Final reports in terms of fedpol and BAZG
In contrast to Xplain, the clarification of the facts in the case of fedpol and BAZG was not directed at Xplain’s internal processes, but at the actions of the authorities themselves. However, the contents of the final reports overlap.
However, the FDPIC once again clearly confirms that the controller may have a certain basic trust in the processor:
The person responsible must provide the contractor with clear specifications for safety measures and monitor their implementation and compliance. If the contractor itself is subject to the aDSG, the controller can assume that the technical and organizational data security measures (Art. 7 aDSG) are appropriately fulfilled.

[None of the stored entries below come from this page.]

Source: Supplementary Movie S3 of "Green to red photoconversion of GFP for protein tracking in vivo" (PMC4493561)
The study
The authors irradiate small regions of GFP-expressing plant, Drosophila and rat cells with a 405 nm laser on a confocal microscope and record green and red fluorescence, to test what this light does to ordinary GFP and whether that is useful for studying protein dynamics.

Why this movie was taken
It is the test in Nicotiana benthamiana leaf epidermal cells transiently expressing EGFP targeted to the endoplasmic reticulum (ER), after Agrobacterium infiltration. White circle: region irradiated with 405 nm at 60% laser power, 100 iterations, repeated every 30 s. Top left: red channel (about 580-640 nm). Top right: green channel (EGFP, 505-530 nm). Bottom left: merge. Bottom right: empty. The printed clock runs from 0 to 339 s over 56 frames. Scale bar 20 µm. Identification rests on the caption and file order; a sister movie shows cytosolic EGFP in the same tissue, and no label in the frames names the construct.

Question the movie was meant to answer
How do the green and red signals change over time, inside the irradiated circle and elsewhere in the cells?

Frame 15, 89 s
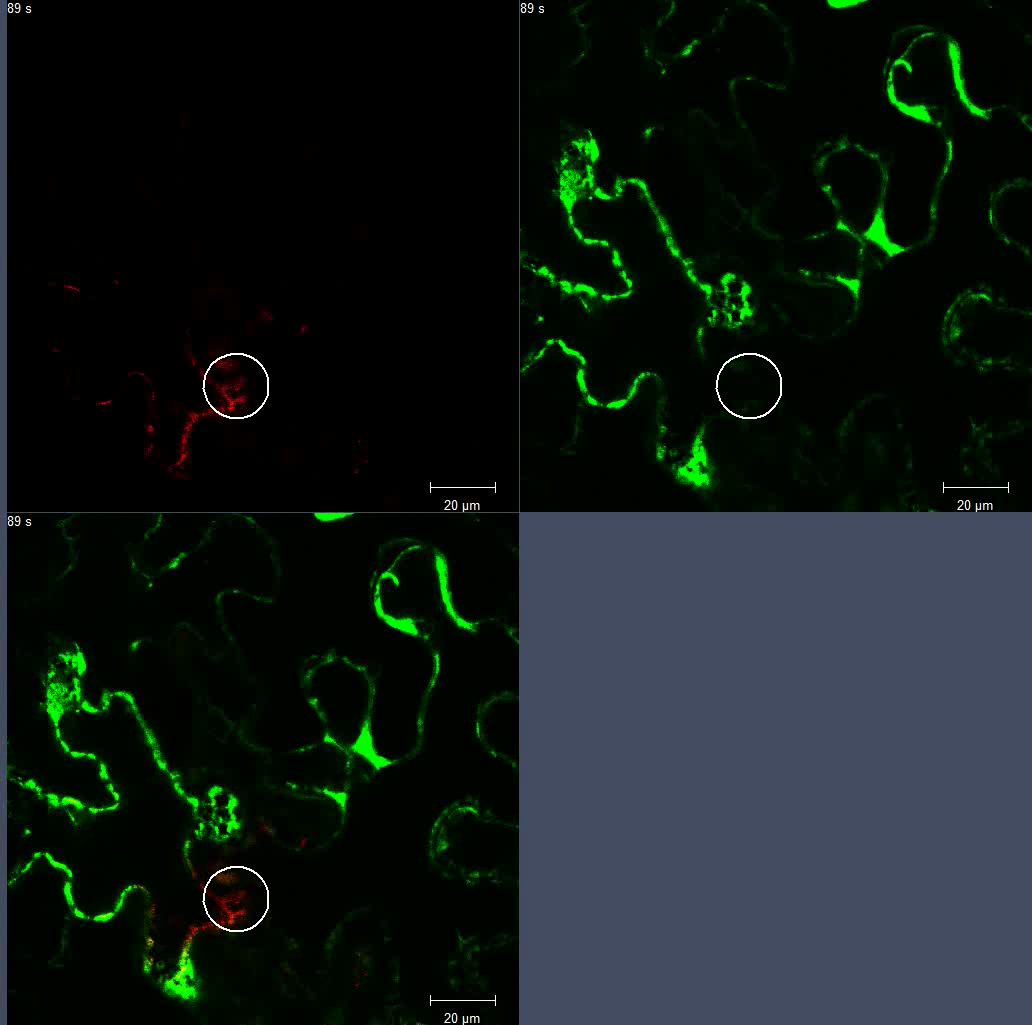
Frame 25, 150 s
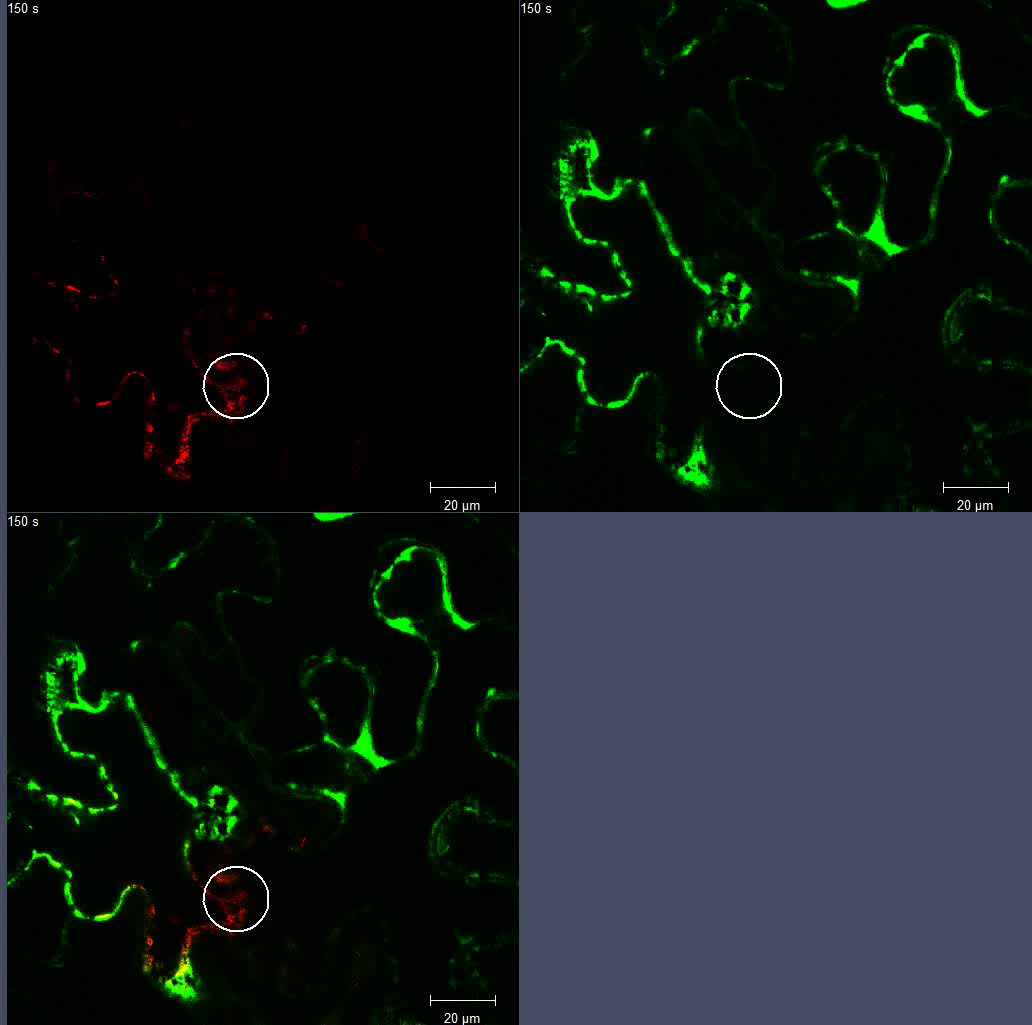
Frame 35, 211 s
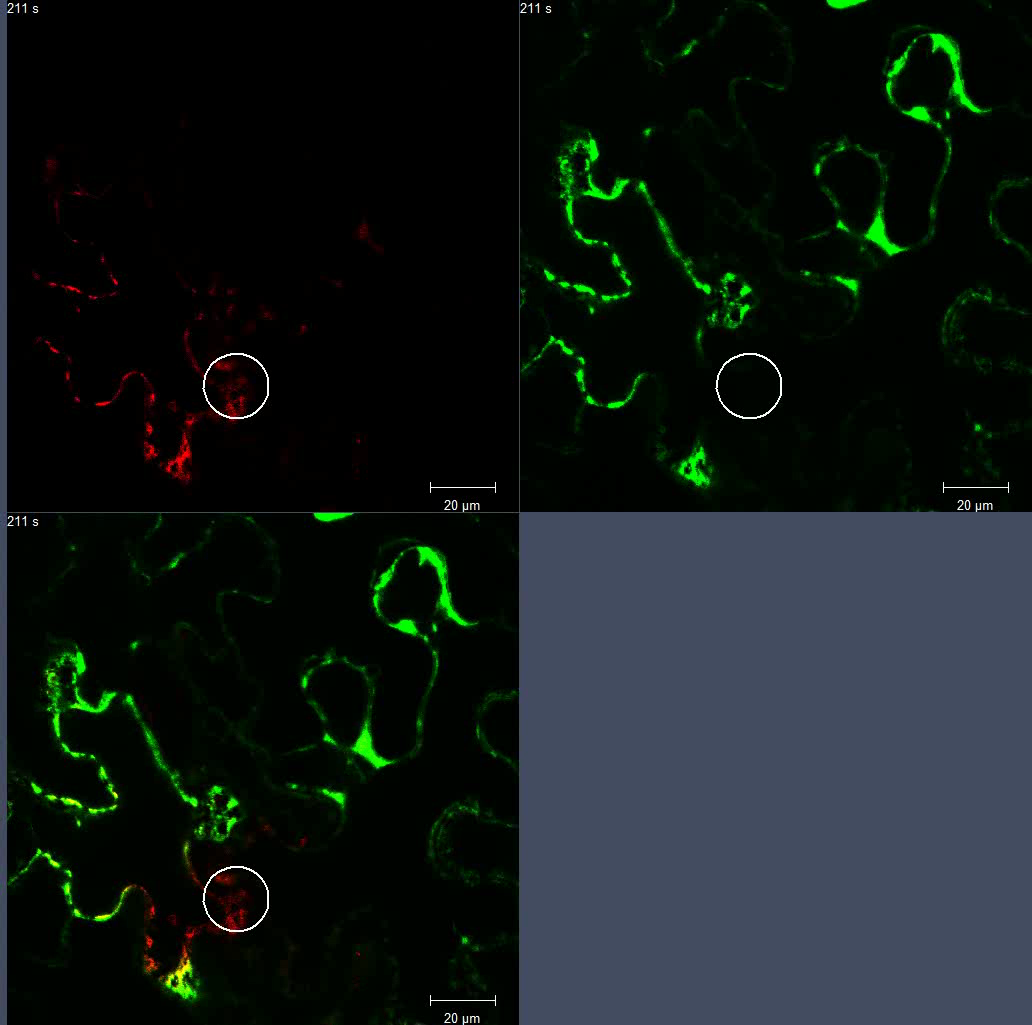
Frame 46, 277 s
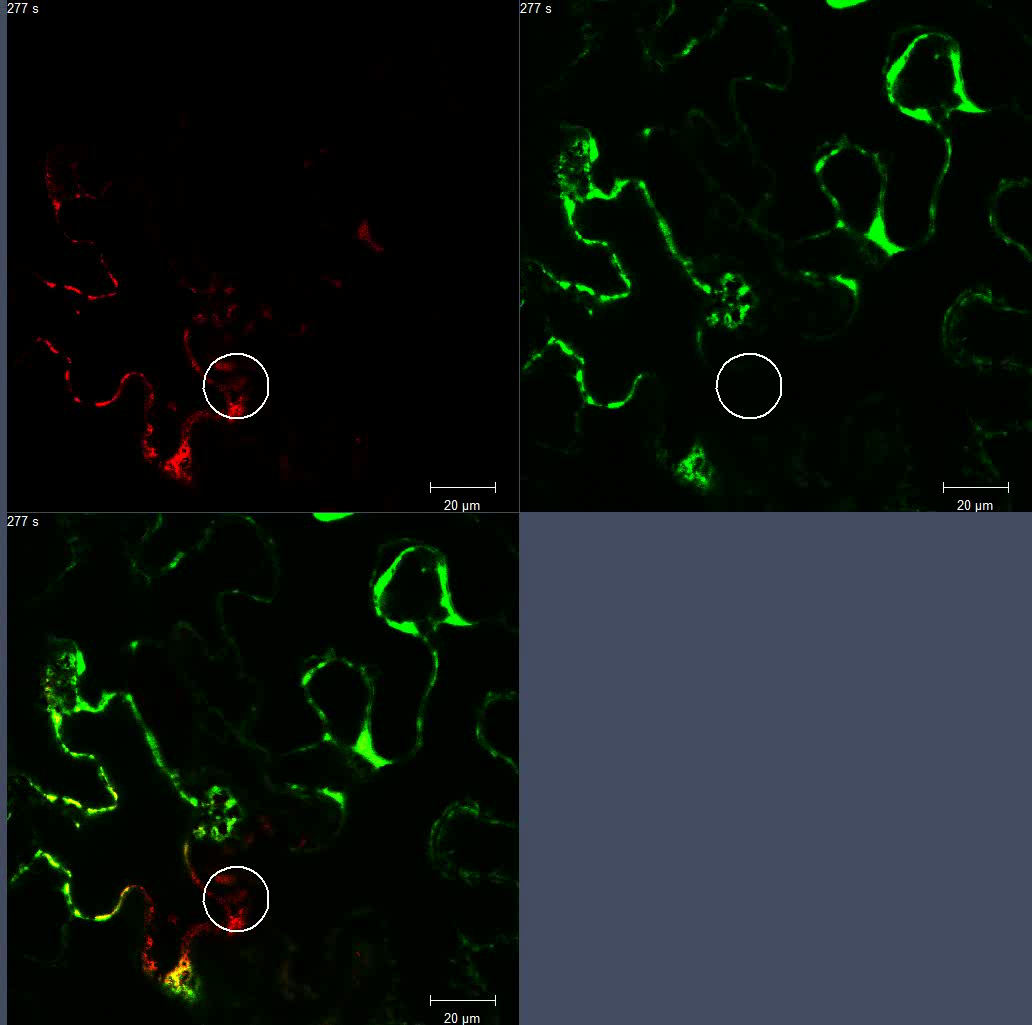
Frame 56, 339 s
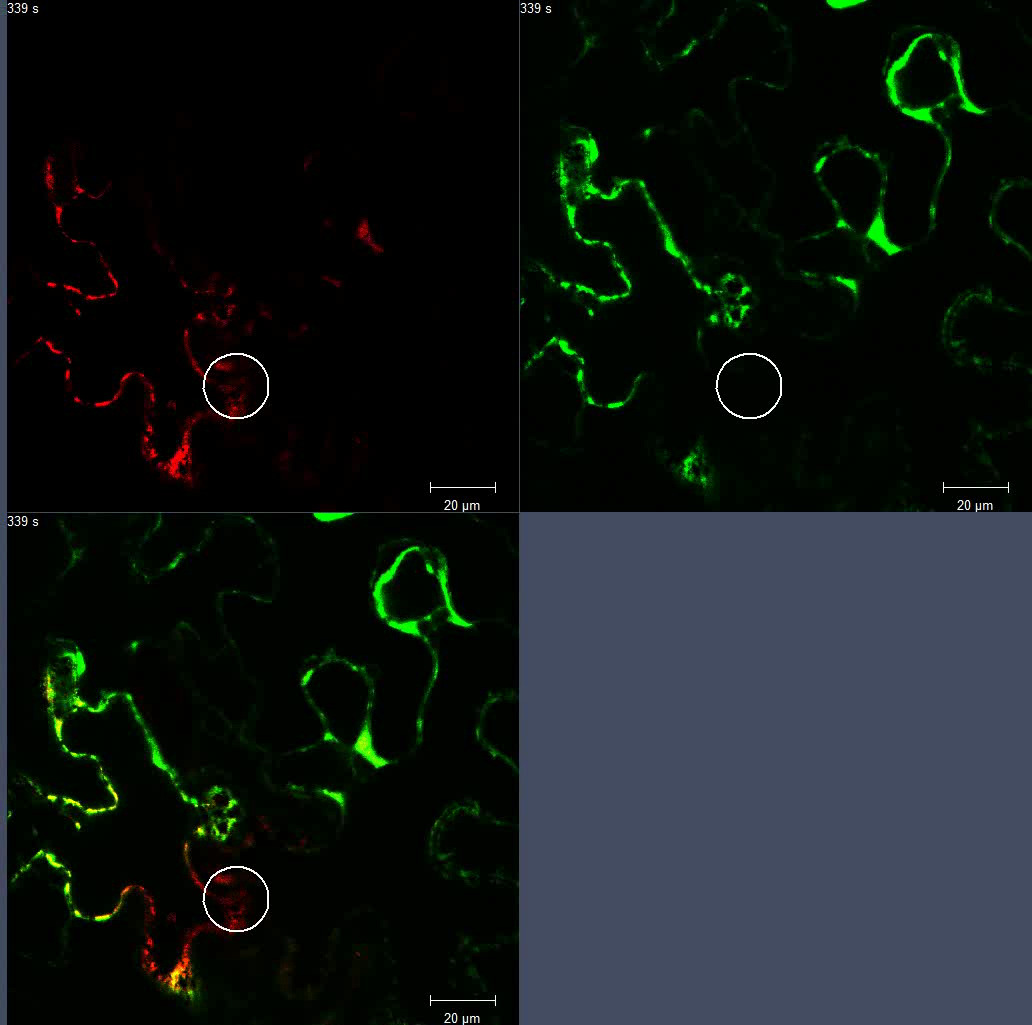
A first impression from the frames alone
Red-emitting EGFP keeps increasing outside the circle after the circle has almost no visible green EGFP left to convert. Seen: by 89 s the circle is nearly empty of green, and the kymograph shows no return between doses. Red inside stays roughly level, apart from one local rise and fall at the lower edge. Yet red along the thick cytoplasm, both wavy margins and the far mottled patch keeps growing for another 250 s. Inference: simple 'convert in the circle, then export' needs a supply that the green channel does not show. Options are a small green inflow below the display threshold that is converted at every dose; conversion above or below the optical section, where the 405 nm cone is wider; stray 405 nm conversion along the margins; or an intermediate that leaves the circle dark and becomes red-emitting over tens of seconds. The last would be the most novel, but it is a guess.

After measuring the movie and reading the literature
Red GFP keeps growing after the target empties
In one leaf cell movie, red GFP around a laser-treated spot kept rising long after the spot had lost its green GFP with no visible refill, most simply because the laser also converts GFP just outside the imaged slice, which is not directly tested.

What could not be tested comes first: there is no z-stack, single-dose or fixed-cell control, so the cause is inferred from one site in one movie.

A circle in a leaf cell with GFP in its endoplasmic reticulum was hit with 405 nm light 11 times, each for about 14.5 s. The authors say GFP turns red in the circle and travels. The first reader noticed that the circle soon holds no green, yet red grows elsewhere.

That is seen. Mean circle green falls from 134 to 35 after one dose, 7.7 after three and 3.9 at the end, over an unclipped floor of 2.8. Circle red stays at 24-30. Outside red climbs from 154k at 101 s to 640k at 339 s. Gains per full cycle stay at 43-89k. Red rises across 11 of 11 doses and within 11 of 11 dose-free intervals.

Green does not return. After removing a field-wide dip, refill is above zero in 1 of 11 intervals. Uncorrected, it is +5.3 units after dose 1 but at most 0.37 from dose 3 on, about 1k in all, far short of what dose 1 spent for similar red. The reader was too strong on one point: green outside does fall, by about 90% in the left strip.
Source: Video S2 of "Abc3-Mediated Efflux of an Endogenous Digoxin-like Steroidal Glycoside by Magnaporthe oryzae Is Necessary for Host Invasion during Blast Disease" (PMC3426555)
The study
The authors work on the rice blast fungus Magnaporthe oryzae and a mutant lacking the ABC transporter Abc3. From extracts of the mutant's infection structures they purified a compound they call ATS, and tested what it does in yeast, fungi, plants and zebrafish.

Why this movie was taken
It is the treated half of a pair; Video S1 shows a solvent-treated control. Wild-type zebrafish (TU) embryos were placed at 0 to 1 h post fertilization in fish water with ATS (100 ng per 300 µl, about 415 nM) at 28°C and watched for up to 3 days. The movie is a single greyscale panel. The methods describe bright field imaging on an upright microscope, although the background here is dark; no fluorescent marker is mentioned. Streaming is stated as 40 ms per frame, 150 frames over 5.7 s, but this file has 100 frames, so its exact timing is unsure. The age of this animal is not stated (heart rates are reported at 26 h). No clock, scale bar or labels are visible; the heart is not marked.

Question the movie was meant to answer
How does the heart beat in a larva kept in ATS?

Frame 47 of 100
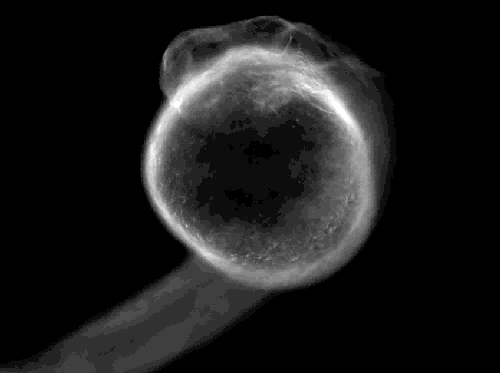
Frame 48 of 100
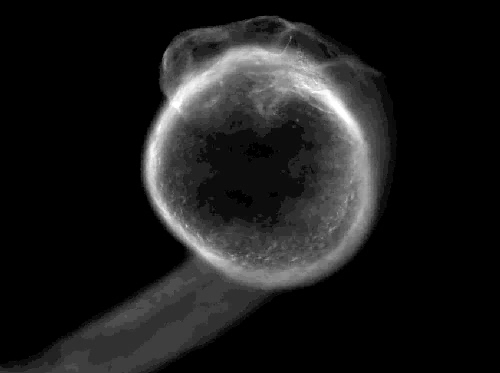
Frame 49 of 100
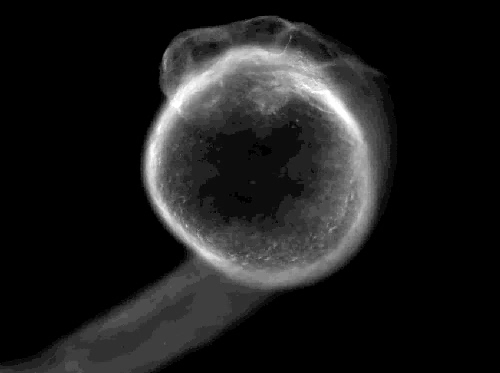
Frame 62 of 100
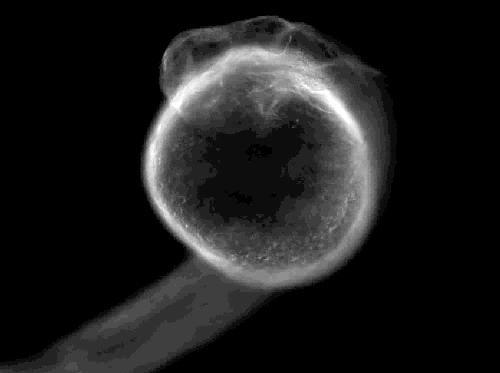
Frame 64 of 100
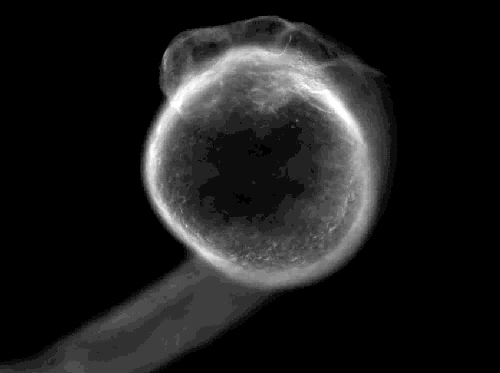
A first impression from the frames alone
A single whole-tissue pause in an otherwise even beat, with the former pace resumed at once. Seen: extensions recur every three or four frames from 3 to 52, then the tissue stays compact until a full V opens at 62; afterwards the spacing is again three or four frames. From my frame list, the mean period is 49/13 = 3.8 frames before the gap and 37/10 = 3.7 after it, so no warm-up or catch-up is resolved. The gap is about 2.7 periods, and no small twitch or partial wall movement is seen within it. Inference: the trigger probably stopped and reset. A steady pacemaker behind an exit block should give a near-whole number of periods, although one-frame sampling error makes this distinction moderate (about 2.4 to 3.0 periods), so two or three blocked beats are not excluded. The solvent control is noted as having no comparable pause. This is one event in one embryo.

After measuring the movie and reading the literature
A single pause in one treated fish heart
In one zebrafish embryo kept in a fungal digoxin-like compound, the visible heart wall stopped moving once, for about two and a half to three beat lengths, then resumed at the same average pace; the movies cannot show whether its pacemaker stopped or whether the compound was the cause.

What cannot be tested comes first. The movie shows wall motion, not excitation; its frames carry no times; and there is one embryo per treatment. So neither the mechanism of the pause nor a role for ATS can be settled here.

What is seen is clear. A patch where the head meets the yolk beats 25 times. Of its 24 intervals, 23 last three or four frames and one lasts ten, from 52 to 62. Through frames 54-61 the patch stays near its rest shape, while even the weakest beat moves it nearly twice as far. No part of the visible patch twitches, and the frames are distinct images. When I planted eight still frames elsewhere in this movie, the measurement found them at all 75 positions.

The first reader inferred that the trigger stopped and reset, because the gap was not a whole number of beats. The best fit is 2.5 periods. But ordinary beats vary: among 19 sums of three successive intervals one was as short as 9.57 frames, matching the gap, while no sum of two came close. One blocked beat is unlikely; two are not excluded. I call stop-and-reset against block even. The mean pace returns at once, yet later intervals are more scattered than earlier ones, so "even beat resumed" is only partly right.

One of three trunk jolts falls shortly before the pause; the other two are not followed by one. The file's timing also disagrees with the Methods: the stated 5.7 s would hold about eight beats at the reported rate.

The solvent embryo shows no comparable stop, but this is weak evidence. It beats every 2.27 frames, near the sampling limit. A stop of eight frames would be noticed there in 77-100% of positions, but one of equal length in beats in only 15-32%.

The paper's passages give only mean rates. The figures opened hold no heart data, and the supplement with the heart plot was unavailable. Sinoatrial pauses were reported in 39 of 381 gene-edited two-day zebrafish embryos without this compound, and drugs can cause sinus pauses in isolated zebrafish hearts. What remains new is only the setting.

Verdict: one real pause, well measured, of a known kind. Longer, timestamped, faster recordings of many treated and solvent embryos, with calcium or voltage at the inflow end, are needed before anything is said about pacemaker arrest or ATS.

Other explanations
1. Exit or conduction block of two beats: about 50% of real-pause cases. For: 1 of 19 three-interval sums fits; the inflow region is not resolved. Against: that match is at the extreme edge; no partial movement.
2. Capture or file artefact: about 12%. For: at the reported 84.6 beats/min, 5.7 s holds about 8 beats, yet this file has 25. A burst of fast frames cannot be ruled out. Against: distinct frames; even spacing on either side.
3. Beats falling between frames: about 3%. Against: 25 of 25 beats were visible, so two misses in a row are unlikely. If the true rate exceeds the sampling limit, the stop stays but its length in beats is unknown.
4. Trunk movement as trigger: about 10%. For: jolt at 46-47. Against: jolts at 37-38 and 93-94 have no pause after them.
5. Ordinary irregularity of an early heart, or handling: at least as likely as ATS. Sinoatrial pauses occurred in 10.3% of 2-day gene-edited embryos without ATS.

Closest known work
Nearest: PMC7367351 (passages opened). Sinoatrial pauses (>3 x median interval) in 39 (10.3%) and arrests (>2 s) in 36 of 381 CRISPR-targeted embryos at 2 dpf. Same: a brief whole-chamber stop in a live embryo. Differs: older, gene-edited, no glycoside; our gap of 2.5 periods falls below their pause cut-off.
PMC8919049 (passages opened): drug block of pacemaker currents gives irregular beats, and combined block gives long sinus pauses with bursts, in isolated zebrafish hearts. Differs: isolated hearts, other drugs, repeated long pauses.
PMC2664803 (passages opened): terfenadine makes beat intervals more variable at 52 hpf. Differs in drug and pattern.
PMC7785991, PMC9642998, PMC3004167 (abstracts only): sinus arrest or sick sinus in zebrafish, and sinus or AV node defects in oleander poisoning.
Left as new: only the setting, one pause in one early embryo under ATS. No such report found in the searches.

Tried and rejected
Duplicate or frozen frames: none found. Whole-body drift: no shift above 0.3 pixel in five regions, though local rim jolts exist. Brightness change: normalising leaves 2.5 periods. Control as a skipping heart: its regular 5-frame gaps fit a steady 2.27-frame rhythm sampled near its limit (R2 0.55; shuffled at most 0.20), though not proven. My own claim that the gap excludes whole-number block failed the interval-sum test. My claim that a stop like this could not be missed in the control also failed: detection depends on threshold and length. Failed steps: first crop missed the heart; registration keyword error, redone; planted-pause code error, redone.

However, the controller may still have to monitor the processor:
The controller is therefore obliged to carefully select, instruct and train the processor. monitor as far as necessary.
On the merits, the FDPIC sees shortcomings in particular in the contractual involvement of Xplain, in the reliance on a presumed audit by the FOCA, which was already using an application used by fedpol, and in the lack of monitoring measures.
The FDPIC recommends the following to both fedpol and the FOCA:
- The processing of order data was not clearly regulated. The processing of commissioned data should therefore be specified in such a way that the parties “make themselves aware” of whether and under what conditions personal data may leave the federal government’s systems. He recommends the following:
- To check when it is necessary for personal data to leave the Confederation’s systems and be stored in Xplain systems as part of support processes;
- to determine the necessary TOMs in each case, and in particular to ensure the principles of data minimization and data security if storage at Xplain is necessary;
- to record the corresponding data transfers in clear agreements.
- If fedpol continues to work with Xplain (which is apparently the case – the dependency identified by the investigation report will continue), “data protection criteria must be taken into account”. The data protection processes and compliance with them must be regularly monitored.
- The next time fedpol decides on further cooperation, it must check whether a certified ISMS is in place.
- The data protection processes and compliance with them must be regularly monitored by means of internal or external checks or other evidence.
- In addition, employees must be continuously “sensitized” to data protection risks.
- Contracts in the area of data security must be specified and, if necessary, standardized.
The FDPIC also recommends that fedpol, in the case of applications used by another federal office, should at least have its own SCHUBAN to be carried out.